A lentidão da viagem ajuda-me a uma preparação psicológica de que sinto necessidade, apesar do que aprendi em muitos livros, documentários e filmes sobre aquilo a que Jorge Semprun, prisioneiro em Mauthausen, chamou o "mal definitivo"... Eu sei ao que vou, mas tenho dificuldade em interiorizar que, depois de pensar por tanto tempo em vir aqui, esteja agora tão próximo do lugar da Besta.
A ronceirice da viagem é quebrada pelos sinais de chegada a uma localidade - Oswiecim, Auschwitz em polaco - e vejo um cartaz, à beira da estrada onde se lê "Auschwitz, terra de paz".
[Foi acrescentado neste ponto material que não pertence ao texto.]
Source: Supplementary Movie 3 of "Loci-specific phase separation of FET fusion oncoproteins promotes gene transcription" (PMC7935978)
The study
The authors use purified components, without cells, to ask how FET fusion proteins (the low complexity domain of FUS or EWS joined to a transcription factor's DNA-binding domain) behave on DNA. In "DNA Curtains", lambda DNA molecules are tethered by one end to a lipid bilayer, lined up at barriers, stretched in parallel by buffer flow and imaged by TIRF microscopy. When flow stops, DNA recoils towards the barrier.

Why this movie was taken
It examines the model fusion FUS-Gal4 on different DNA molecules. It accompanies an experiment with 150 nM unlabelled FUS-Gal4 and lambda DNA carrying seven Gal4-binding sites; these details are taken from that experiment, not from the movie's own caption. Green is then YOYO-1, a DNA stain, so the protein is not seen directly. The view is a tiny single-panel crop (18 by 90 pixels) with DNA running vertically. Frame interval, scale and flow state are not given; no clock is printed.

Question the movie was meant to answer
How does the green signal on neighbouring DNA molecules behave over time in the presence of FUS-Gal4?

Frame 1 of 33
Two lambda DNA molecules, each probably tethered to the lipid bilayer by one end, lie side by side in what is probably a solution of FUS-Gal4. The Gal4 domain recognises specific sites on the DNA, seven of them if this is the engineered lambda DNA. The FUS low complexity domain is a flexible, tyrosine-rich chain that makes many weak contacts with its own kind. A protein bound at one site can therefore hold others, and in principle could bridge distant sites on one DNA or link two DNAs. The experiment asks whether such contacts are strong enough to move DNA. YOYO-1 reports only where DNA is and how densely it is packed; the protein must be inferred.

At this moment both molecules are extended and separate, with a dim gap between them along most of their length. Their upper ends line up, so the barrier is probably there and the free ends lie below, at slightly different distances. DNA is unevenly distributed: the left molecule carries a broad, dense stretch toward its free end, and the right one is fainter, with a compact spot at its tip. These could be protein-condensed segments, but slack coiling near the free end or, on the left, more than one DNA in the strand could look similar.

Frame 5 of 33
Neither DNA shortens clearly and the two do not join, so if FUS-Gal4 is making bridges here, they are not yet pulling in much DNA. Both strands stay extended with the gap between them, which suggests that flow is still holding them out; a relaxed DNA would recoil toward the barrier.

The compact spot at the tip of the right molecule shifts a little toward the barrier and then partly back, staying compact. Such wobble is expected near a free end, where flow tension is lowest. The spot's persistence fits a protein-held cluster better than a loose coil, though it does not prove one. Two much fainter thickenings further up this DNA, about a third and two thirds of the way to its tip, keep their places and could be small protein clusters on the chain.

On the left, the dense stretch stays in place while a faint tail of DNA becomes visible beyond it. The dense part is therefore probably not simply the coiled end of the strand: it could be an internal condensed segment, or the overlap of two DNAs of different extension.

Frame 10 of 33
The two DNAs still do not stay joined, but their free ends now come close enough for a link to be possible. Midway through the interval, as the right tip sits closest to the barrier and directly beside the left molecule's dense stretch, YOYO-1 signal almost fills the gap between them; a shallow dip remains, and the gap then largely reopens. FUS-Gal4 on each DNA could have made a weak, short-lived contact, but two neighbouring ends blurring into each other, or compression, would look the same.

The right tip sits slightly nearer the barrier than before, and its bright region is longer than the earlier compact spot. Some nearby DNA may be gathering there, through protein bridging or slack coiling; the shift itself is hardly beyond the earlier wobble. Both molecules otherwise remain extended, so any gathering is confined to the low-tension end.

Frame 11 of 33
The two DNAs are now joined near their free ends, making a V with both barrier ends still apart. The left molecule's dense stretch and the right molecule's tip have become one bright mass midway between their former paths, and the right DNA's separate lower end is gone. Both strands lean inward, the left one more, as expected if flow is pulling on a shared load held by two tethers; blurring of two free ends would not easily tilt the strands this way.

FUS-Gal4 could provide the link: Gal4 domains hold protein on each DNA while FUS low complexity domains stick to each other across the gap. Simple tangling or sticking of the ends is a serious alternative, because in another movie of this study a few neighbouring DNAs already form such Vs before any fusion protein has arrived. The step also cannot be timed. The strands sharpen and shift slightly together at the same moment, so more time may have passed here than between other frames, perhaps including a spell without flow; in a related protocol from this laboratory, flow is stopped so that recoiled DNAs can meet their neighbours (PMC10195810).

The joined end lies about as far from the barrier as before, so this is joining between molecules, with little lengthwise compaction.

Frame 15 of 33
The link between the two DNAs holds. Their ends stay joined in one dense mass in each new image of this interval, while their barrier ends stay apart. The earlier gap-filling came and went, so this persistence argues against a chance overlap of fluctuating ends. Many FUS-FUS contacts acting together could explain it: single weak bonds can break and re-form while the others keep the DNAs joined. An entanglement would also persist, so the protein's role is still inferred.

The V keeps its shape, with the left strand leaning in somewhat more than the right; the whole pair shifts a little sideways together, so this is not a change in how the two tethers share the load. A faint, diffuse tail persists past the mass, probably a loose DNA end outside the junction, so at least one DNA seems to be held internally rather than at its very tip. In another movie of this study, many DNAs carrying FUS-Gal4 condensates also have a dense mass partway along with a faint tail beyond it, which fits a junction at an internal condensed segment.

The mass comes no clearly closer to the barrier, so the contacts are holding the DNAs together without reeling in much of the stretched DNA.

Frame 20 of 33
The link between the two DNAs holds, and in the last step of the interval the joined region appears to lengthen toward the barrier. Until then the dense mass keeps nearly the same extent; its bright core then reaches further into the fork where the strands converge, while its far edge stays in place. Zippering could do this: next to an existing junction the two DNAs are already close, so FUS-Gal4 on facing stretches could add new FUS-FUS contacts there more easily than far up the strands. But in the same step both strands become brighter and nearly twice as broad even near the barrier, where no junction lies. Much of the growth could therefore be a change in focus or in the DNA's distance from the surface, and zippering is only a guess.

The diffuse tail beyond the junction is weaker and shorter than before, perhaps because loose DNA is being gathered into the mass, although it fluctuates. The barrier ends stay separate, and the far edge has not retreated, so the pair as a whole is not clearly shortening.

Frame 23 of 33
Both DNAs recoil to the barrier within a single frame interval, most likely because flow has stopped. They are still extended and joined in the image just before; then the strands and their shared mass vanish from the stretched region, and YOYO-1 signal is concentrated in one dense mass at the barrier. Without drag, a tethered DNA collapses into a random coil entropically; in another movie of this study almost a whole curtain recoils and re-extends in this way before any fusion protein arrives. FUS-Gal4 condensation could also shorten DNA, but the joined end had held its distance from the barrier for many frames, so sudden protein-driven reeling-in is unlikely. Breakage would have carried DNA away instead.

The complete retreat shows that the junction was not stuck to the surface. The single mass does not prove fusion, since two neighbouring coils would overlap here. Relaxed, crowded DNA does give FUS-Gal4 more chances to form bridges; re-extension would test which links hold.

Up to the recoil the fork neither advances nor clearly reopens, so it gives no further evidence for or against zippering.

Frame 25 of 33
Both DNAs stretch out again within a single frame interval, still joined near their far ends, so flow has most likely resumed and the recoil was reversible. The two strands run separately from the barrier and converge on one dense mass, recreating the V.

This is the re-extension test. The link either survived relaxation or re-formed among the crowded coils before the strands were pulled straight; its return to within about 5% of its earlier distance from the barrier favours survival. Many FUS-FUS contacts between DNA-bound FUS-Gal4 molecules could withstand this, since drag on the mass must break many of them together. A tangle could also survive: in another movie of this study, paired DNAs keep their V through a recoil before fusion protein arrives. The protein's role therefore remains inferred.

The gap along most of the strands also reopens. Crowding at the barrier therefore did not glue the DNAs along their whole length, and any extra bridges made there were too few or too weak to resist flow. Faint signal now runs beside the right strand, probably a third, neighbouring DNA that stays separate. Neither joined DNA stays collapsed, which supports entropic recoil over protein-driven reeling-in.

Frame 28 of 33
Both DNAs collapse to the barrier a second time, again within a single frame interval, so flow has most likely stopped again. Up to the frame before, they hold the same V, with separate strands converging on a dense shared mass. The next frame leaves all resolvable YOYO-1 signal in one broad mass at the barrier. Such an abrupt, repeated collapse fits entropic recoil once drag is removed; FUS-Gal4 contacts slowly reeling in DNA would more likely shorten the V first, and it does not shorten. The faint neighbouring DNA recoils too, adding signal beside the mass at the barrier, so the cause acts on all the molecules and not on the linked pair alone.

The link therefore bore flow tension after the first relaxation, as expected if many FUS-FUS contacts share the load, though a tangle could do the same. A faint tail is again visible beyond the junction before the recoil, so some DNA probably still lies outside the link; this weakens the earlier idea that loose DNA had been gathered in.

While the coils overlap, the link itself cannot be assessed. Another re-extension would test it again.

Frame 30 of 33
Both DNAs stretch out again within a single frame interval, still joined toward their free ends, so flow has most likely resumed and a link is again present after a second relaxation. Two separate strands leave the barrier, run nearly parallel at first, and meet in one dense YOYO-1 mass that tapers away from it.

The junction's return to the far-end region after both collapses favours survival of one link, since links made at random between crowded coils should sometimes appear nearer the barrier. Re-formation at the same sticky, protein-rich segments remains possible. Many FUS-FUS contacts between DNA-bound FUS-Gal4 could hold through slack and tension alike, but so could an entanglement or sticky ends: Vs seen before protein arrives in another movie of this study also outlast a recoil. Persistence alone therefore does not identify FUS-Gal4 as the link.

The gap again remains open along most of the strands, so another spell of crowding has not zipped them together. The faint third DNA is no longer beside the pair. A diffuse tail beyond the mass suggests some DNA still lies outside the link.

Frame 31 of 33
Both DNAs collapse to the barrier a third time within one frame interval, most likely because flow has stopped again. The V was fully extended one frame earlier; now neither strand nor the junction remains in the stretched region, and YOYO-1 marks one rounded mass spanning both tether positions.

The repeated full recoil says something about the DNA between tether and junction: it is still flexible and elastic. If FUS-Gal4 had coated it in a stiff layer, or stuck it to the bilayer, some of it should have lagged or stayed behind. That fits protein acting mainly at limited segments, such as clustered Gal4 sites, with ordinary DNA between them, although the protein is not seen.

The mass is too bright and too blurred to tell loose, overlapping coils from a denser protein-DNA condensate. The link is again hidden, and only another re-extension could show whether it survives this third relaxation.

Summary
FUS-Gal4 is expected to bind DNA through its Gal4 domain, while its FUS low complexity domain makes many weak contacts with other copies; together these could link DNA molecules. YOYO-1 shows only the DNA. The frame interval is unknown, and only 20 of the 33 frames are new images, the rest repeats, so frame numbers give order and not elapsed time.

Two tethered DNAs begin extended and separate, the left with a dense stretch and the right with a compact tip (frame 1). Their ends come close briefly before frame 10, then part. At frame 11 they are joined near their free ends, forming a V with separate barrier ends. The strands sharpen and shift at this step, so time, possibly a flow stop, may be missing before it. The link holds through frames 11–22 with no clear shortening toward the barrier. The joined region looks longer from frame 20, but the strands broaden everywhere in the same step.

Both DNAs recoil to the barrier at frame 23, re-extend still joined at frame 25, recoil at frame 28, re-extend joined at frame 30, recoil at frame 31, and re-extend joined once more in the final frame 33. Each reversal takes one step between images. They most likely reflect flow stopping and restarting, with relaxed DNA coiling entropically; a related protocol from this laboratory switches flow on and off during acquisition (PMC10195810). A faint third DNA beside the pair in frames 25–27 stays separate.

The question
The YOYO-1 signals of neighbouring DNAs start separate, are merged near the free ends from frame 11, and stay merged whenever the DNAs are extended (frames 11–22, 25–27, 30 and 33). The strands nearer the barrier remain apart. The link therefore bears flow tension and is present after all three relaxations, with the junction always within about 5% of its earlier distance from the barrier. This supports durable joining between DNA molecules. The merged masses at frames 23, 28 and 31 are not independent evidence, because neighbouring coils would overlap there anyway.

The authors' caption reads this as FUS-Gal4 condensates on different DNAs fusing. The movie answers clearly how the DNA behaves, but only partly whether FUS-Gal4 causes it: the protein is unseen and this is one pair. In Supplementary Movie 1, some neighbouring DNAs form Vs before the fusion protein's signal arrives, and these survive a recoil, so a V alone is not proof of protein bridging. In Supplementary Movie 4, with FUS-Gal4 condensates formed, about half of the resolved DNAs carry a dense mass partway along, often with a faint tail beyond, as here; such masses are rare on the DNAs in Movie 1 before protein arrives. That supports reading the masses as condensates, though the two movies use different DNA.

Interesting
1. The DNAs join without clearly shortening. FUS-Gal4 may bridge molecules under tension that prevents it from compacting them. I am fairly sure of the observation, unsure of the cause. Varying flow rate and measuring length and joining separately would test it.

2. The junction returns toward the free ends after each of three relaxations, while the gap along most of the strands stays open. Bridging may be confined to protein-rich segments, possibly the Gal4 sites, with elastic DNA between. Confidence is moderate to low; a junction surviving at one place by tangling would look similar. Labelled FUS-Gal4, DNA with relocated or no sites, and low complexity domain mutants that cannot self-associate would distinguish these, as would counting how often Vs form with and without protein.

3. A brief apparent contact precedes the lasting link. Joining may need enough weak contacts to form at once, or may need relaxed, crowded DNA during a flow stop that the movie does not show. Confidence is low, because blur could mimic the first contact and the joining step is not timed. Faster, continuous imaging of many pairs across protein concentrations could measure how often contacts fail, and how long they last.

Pouco depois, chegámos a um parque de estacionamento, há muitos autocarros, automóveis, caravanas, muita gente e um edifício com a cor típica do campo, a do tijolo; entro, há alguma confusão, uma livraria, uma pequena exposição, uma sala de projecção de filmes, balcões para visitas guiadas - eu dispenso os grupos, quero estar sozinho. Saio do casarão, há uma zona de terra, árvores e dou comigo em frente ao célebre portão com a inscrição "Arbeit macht frei"… Preciso de parar, a transição foi demasiado rápida, deixar que os meus olhos absorvam tudo. Passo o portão, e vou seguindo ao acaso por entre os numerosos barracões - aqui, tocava a orquestra, formada por prisioneiros, mais além está o terreiro onde se faziam as terríveis contagens de detidos, durante horas e horas - uma delas prolongou-se por 19 horas, todos em formatura, às vezes nus, os mortos da noite colocados no chão… Mais à frente, o muro das execuções, onde se assassinavam, a tiro, os desgraçados que a Gestapo e as SS entendiam matar… Ainda aqui estão também os cadafalsos onde os nazis enforcavam outros prisioneiros, aqueles a quem queriam provocar maior sofrimento… Entro nalguns barracões, circulando pelo emaranhado de corredores balizados pelos postes de sustentação do arame farpado, que era electrificado… o edifício da Gestapo, com as celas na cave, as salas, noutros edifícios, onde estão expostos os cabelos cortados às mulheres, os sapatos, as roupas, de adultos e de crianças, os óculos, os objectos pessoais, as malas - há fotos, muitas fotos, de prisioneiros, e muitos expositores com documentação dos alemães, sempre meticulosos na burocracia… E ali está o barracão das experiências pseudo-científicas dos médicos de Auschwitz… e quase à saída, a primeira câmara de gás e crematório que os nazis instalaram aqui, e onde ensaiaram a forma mais expedita de matar um milhão e meio de pessoas…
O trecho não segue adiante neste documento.